Wenn Spaniens Demokratie am Zustand der Vergangenheitsbewältigung des Landes gemessen würde, gäbe es miserable Noten. Zwar nicht mehr ganz so schlechte wie noch vor zehn Jahren, aber in der Gesellschaft besteht weiterhin kaum Konsens über den Umgang mit dem Erbe von Bürgerkrieg (1936-1939) und Franco-Diktatur (1939-1975). Immerhin gibt es seit Ende 2007 das Gesetz zur Erinnerung, das die Franco-Opfer zumindest moralisch rehabilitiert und die Entfernung von Symbolen der Diktatur aus dem öffentlichen Raum empfiehlt.

Doch von einer umfassenden Aufklärung der politischen Morde an zehntausenden Republikanern während des Bürgerkriegs und des Franco-Regimes ist man weiterhin weit entfernt. Der sensationelle Vorstoß von Untersuchungsrichter Baltasar Garzón im vergangenen Jahr, der die Gräueltaten im Bürgerkrieg als Verbrechen gegen die Menschlichkeit einstufte und untersuchen wollte, wurde umgehend gestoppt.
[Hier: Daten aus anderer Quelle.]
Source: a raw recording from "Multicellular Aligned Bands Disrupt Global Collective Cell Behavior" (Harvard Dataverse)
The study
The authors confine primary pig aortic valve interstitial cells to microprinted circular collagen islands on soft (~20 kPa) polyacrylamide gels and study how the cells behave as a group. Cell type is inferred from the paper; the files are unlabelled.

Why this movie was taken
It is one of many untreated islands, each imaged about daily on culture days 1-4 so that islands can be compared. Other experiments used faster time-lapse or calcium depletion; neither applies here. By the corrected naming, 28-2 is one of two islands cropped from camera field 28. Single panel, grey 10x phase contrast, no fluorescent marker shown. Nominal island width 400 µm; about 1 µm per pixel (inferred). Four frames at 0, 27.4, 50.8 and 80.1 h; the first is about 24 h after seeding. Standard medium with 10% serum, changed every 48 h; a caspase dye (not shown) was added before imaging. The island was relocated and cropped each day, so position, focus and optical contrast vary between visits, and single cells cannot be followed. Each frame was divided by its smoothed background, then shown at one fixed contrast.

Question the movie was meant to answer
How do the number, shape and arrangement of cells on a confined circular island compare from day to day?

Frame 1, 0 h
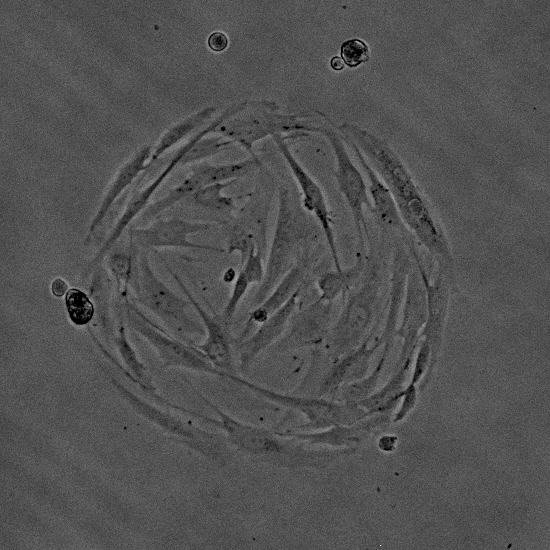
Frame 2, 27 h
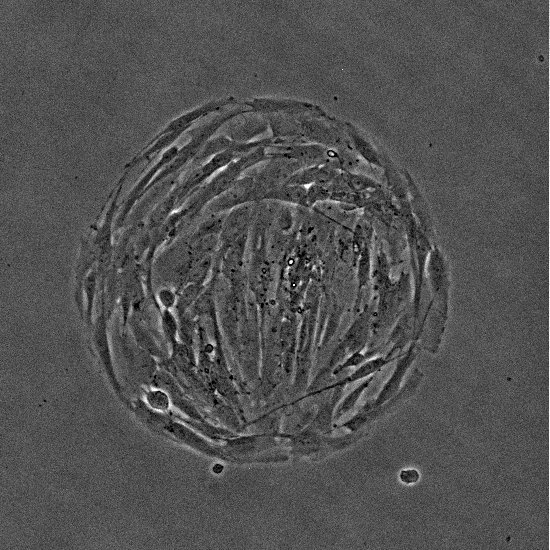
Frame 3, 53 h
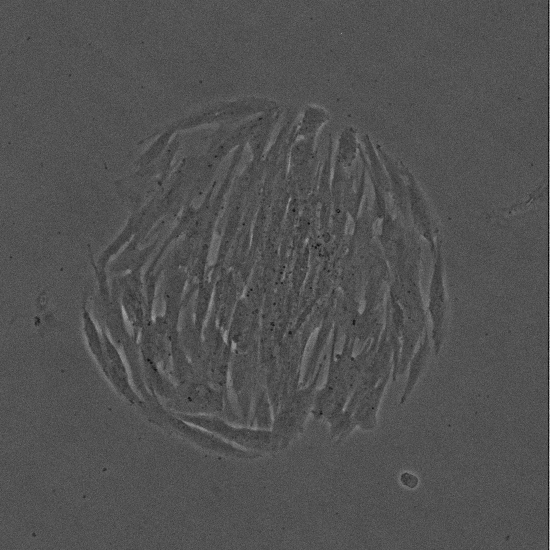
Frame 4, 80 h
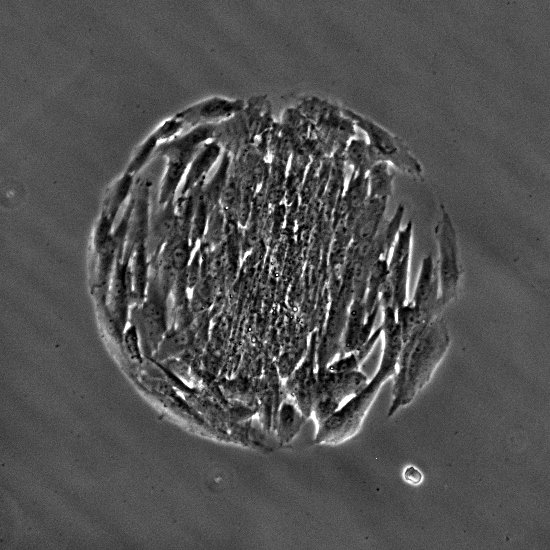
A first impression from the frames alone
The sheet parts inside the rim, between edge-following and axial cells, leaving anchored rim cells outside the opening. At 80 h a clear space separates a few curved spindles, still on the boundary, from straight cells of the core that lean away from the rim there. A compact, partly isolated cell group sits on the rim beside the deep notch. At 53 h this flank was more continuous. The core therefore seems to have separated from its rim cells instead of the whole edge peeling inward. A plausible guess is that the interface between two cell orientations is the weak seam: axial cells pull mostly along their length and hold poorly sideways onto rim cells. Cell death at that place, or a thin lamella that phase contrast does not show, could look the same.

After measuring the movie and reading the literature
Day-4 rim gap; cell-direction clash not supported
On one round island of heart-valve cells a bare gap opened at the side by day 4, with a cell left on the rim along only half of it, and measurements of cell direction did not support a clash of directions as the cause.

The tests that would establish a cause cannot be run here: there is no membrane, death, adhesion or force signal, and no frames between visits. The one available test of the proposed cause, cell direction, came out against it without excluding it.

What is seen is one opening on one of three measurable islands. By 80 h a bare space lies on the right flank. Its texture is close to that of empty gel, and it connects to the outside at all four thresholds. One spindle stays on the boundary outside its lower half. Above that spindle the rim is missing for about 12 of 28 degrees, so the edge itself broke. Rim texture there fell from 3.3 to 1.6 times the outside level between visits. Cells bridge the flank between opening and notch, and a crescent and a small mouth beside rim cells were already present at 53 h.

The proposed cause was a weak interface between cells of different direction. A near-vertical band meets the edge steeply at top and bottom and runs nearly along it at the sides, where this opening lies. Three of four inner cell bodies are within 17 degrees of the rim spindle; the fourth is about 30 away. At 53 h the mismatch in the opening sector was 3-18 degrees over 18 settings, and 51-100% of rotated sectors were as steep or steeper.

Several results go the other way. The part that became bare exceeded the ring median in 7 of 18 settings. Its upper neighbourhood read 36-39 degrees, and upper inner cells lie 27-42 degrees off the edge direction. On the two comparison islands the main bites sit at 56 and 87 degrees.

Across three islands, 81 of 107 bright clefts separate cells differing by 30 degrees or less and 26 exceed that. These values match random sites at the same radius, so clefts prefer neither mismatched nor parallel neighbours. One island's outer clefts lean towards mismatch, within chance.

The simplest account, an inference at about 50%, is sideways separation of elongated cells with retraction or loss of a rim cell. Cell death is a serious untested rival, and a thin lamella is not excluded. Contrast differences between visits cannot explain the void, though they limit comparison of narrow clefts.

The source paper could not be opened; its dataset record does not mention such gaps. The nearest paper opened models holes in ordered cell sheets. What remains is a single, probably ordinary case. Hourly imaging with membrane and death markers would show how the gap opened.

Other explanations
A) Weak seam at an orientation mismatch (first reader), about 15%. Its test came out against it, without excluding it. Cross-cleft medians are 14, 18 and 14° against random 14, 23 and 14° (share of random medians at least as large: 0.56, 0.89, 0.50). For outer clefts they are 15, 22 and 24° against 19, 25 and 20° (0.76, 0.66, 0.25); island 19-1's outer clefts lean the predicted way, within chance. The measure recovers a synthetic 60° seam. At 53 h the opening sector's median rim-to-inner mismatch was 3-18° over 18 settings, below the ring median in 16, tied in 1, above in 1; 51-100% of rotated sectors were as steep or steeper. For A: the part that became bare read 3-28° and exceeded the ring median in 7 of 18 settings, and the upper end read 36-39°.
B) Loss or death of a rim cell, about 25%. For: rim cover was lost at -30° to -20°. No clear debris is seen; the caspase channel is absent, so death cannot be tested.
C) Thin lamella invisible in phase contrast, about 8%. For: one patch is slightly darker than outside (75.6 v 77.9), a faint line follows the rim, and texture sits just above the outside 95th percentile (1.6 v 1.5). Against: bright halos on the inner walls and connection to the outside. Needs a membrane label.
D) Imaging or processing, about 2%. Background division and contrast changes could alter grey level and narrow clefts, but not remove a rim cell's texture from one sector while other sectors gain contrast.

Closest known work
Nearest opened: PMC13469578 (passages read). It models spontaneous persistent holes and cites MDCK sheets on soft polyacrylamide where holes correlate with nematic defects. Same: gaps in an orientationally ordered layer on soft gel. Different: modelled or epithelial sheets. What remains here is one rim gap in a spindle-cell island, with no demonstrated mechanism.
PMC8478414 (passages read): rat embryonic fibroblasts on 344 µm circles condense and carry tensile prestretch; active dewetting is discussed. Same: fibroblast-like cells on a circle. Different: rigid substrate, radial alignment at the boundary, no gap in the passages read.
PMC10019763 (opened; no match for hole, tear, rupture or gap): abstract describes myoblast sheets as contractile nematics.
PMC8767198 (not opened; abstract start only): predicts alignment and defect positions of spindle cells in confined shapes.

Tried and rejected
The earlier statement that the 53 h sector mismatch was 6° held for one setting; 18 settings give 3-18°. The claim that clefts between parallel neighbours are the usual pattern is narrowed: most are near-parallel, but no more than random sites. Texture segmentation makes false openings in faint cells at 53 h and in movie 2-1 (2470 px at upper left at 53 h is mostly faint cells), so those areas are not used, except the visible lower-right mouth. The main bays' core-tangent mismatches on three islands (34, 56, 87°) are too few to test, and two of the three exceed the 45° expected for random positions, which leans towards the first reader's idea. The cleft test covers bright interior clefts, not the dark-grey opening. Tests that could not be run: membrane label, caspase, cadherin, traction and hourly imaging.

Stattdessen bleibt die Mehrzahl der Leichen von Republikanern in anonymen Massengräbern verscharrt, und die Angehörigen wissen oft bis heute nicht, wer für ihren Tod verantwortlich ist. Man stelle sich vor, im heutigen Deutschland würde einem von einem DDR-Grenzsoldaten erschossenen ­Mauertoten eine würdige Bestattung verweigert. Und es steht zu befürchten, dass die politische Rechte in Spanien auch in Zukunft versuchen wird, eine umfassende Beschäftigung mit den Franco-Verbrechen zu verhindern: keine Aufklärung und Verurteilung von Morden und Folter, keine Gedenkstätten, keine Museen, keine Einigung in der Deutung der dunklen Geschichte.

Gerade deswegen sind die seit der Jahrtausendwende entstandenen Initiativen, die sich für die Öffnung der Massengräber einsetzen, so wichtig. Sie bemühen sich um die Aufarbeitung einer Vergangenheit, zu der in einer Demokratie auch Regierung und Justiz eindeutig Stellung beziehen sollten.